In the next tutorial on this subject we will go over a more complex example that will show you how to control the creation of views in your Sencha Touch application based on the user’s roles.

Stay tuned!

Comments

  1. Dawesi says

    Great tutorials here bro!

    In your example the model should be ‘Role’ as models are singular and stores are plural using sencha’s naming conventions.

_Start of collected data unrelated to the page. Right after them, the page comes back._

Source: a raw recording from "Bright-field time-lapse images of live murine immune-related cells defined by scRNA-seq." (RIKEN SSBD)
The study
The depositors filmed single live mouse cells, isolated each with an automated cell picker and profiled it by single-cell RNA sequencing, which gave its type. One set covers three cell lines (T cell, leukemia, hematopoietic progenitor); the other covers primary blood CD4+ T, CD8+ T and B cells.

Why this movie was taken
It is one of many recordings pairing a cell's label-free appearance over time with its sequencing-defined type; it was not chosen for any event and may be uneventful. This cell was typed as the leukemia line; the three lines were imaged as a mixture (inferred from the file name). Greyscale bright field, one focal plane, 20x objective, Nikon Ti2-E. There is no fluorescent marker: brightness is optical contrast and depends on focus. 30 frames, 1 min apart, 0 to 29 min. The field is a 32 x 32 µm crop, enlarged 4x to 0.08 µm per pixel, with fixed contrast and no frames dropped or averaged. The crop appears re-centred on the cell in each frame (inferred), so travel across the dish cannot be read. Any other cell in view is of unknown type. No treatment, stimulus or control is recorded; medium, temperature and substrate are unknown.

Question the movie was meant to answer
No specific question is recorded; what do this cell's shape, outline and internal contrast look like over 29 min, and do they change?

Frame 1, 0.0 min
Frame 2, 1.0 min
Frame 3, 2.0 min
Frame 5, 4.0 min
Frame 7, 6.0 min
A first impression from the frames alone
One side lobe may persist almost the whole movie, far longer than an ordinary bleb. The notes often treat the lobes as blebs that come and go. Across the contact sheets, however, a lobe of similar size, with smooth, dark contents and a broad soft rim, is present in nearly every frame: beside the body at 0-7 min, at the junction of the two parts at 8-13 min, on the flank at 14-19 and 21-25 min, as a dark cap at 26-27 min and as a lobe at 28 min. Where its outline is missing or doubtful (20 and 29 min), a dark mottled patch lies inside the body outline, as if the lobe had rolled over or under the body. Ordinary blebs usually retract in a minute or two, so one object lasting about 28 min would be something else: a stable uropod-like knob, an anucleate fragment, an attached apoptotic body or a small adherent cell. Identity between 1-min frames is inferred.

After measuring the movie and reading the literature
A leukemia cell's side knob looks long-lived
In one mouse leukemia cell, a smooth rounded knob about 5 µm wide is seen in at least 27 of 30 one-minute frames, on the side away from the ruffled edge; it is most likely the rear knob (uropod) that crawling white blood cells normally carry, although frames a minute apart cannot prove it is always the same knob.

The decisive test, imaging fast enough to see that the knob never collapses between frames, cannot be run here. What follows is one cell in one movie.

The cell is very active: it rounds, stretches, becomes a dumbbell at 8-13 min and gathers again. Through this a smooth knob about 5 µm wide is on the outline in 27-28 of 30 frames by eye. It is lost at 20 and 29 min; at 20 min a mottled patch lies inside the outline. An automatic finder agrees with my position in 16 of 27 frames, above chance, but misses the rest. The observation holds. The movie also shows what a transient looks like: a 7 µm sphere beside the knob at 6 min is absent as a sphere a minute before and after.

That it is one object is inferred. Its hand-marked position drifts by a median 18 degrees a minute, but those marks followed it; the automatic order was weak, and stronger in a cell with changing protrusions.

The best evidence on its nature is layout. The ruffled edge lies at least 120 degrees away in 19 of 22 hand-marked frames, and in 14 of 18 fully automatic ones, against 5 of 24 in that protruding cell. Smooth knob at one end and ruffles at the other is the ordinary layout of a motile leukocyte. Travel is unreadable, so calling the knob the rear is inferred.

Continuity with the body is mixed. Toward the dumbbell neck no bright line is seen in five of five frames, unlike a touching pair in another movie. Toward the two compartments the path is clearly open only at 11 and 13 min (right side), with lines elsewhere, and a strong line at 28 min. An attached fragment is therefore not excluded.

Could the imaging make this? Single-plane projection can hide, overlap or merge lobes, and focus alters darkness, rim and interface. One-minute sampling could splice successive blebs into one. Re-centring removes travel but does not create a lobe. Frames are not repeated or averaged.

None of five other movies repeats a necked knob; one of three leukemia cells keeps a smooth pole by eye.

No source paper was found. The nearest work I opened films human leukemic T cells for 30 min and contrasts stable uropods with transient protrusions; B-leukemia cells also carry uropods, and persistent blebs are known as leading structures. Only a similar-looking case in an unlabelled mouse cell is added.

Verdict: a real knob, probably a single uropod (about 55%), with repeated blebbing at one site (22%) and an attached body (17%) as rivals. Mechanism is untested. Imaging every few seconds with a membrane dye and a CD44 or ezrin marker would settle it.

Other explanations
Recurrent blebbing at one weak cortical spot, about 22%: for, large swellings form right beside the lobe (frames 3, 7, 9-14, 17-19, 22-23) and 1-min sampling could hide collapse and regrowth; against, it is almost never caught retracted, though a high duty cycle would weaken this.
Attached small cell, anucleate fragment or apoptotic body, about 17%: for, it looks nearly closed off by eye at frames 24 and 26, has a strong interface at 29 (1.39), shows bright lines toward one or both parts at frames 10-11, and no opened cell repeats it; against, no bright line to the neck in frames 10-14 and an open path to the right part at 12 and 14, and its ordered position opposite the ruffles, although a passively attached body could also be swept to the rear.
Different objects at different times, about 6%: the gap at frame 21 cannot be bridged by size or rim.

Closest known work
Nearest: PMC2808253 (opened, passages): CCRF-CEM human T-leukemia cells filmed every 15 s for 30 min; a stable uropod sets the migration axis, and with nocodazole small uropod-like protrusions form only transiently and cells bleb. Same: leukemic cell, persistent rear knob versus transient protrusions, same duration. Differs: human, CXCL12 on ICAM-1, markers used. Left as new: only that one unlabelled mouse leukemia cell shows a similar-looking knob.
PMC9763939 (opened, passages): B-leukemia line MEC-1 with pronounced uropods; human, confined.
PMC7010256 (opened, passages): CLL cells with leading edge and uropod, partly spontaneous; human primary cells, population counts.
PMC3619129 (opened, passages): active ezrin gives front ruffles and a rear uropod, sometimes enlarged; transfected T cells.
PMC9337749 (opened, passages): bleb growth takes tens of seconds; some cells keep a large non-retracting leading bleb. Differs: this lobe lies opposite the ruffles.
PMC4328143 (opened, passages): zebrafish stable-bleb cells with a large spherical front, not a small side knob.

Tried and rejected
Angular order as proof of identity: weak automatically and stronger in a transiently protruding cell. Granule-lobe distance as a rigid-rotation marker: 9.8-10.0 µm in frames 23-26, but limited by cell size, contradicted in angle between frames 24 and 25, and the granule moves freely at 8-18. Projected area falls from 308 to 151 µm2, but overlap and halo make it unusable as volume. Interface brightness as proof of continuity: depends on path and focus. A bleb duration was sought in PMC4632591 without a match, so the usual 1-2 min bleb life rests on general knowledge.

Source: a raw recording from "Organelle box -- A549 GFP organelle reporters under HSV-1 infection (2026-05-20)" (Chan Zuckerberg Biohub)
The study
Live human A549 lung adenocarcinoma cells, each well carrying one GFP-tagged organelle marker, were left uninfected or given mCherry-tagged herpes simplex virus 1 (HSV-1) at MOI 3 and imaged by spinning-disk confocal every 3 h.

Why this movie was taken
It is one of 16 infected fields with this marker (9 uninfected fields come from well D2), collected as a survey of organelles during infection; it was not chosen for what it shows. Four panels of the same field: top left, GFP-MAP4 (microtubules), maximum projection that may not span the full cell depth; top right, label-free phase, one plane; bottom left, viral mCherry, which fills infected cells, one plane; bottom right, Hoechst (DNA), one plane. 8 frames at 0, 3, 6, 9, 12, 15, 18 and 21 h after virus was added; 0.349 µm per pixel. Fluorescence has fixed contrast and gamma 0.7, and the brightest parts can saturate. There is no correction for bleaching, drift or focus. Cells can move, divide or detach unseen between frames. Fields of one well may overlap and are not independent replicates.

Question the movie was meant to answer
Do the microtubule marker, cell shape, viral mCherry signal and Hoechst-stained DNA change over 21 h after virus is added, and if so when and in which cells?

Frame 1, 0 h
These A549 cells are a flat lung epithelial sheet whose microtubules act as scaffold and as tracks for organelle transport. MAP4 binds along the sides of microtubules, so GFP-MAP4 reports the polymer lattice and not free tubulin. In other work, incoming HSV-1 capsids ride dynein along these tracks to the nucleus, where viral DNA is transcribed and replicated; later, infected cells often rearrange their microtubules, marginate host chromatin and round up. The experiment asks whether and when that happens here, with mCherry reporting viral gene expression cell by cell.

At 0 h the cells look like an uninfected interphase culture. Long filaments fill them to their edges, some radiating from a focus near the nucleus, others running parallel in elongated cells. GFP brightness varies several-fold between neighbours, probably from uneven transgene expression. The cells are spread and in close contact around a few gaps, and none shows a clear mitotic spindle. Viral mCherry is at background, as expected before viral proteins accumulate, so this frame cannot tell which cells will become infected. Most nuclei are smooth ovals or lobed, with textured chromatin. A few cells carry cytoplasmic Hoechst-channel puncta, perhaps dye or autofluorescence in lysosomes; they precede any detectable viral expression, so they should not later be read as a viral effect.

    As a dev it’s also easier to quickly understand what object you are using by this convention (as i never read the dot folders at a quick glance)

    • says

      “Roles” in this example is similar to an enumeration. I don’t know if you are familiar with them. I’m modeling the roles a user can play, not a role. Therefore, the convention does not apply. Or if you want to say that it applies, it’s safe to ignorig.

  2. Lucas says

    Great tutorial.
    Question, how is this truly secure? Would your web host (IIS/Tomcat) require authentication for your app? or if you are just calling a service with a username/password payload, how is that secured? encryption of some sort?
    Thanks!

    • says

      Nothing on the client side is secure. This is one of the problems with web applications. You have to encrypt your traffic with the server and validate everything sent from the client so you can clearly establish that the user is authentic and has the appropriate rights.

  3. Jeffrey says

    Jorge, this is simply awesome! I have been looking for a comprehensive – but – concise tutorial on mobile (Sencha) development. Great job!!

    Just curious — have you done any Sencha development where the backend database is say – Oracle or MS SQL Server?

    • says

      Thank you. I have done a few projects using Sencha Touch and a SQL Server backend. And I am currently reviewing a Sencha Touch project with .NET backend that connects to Oracle.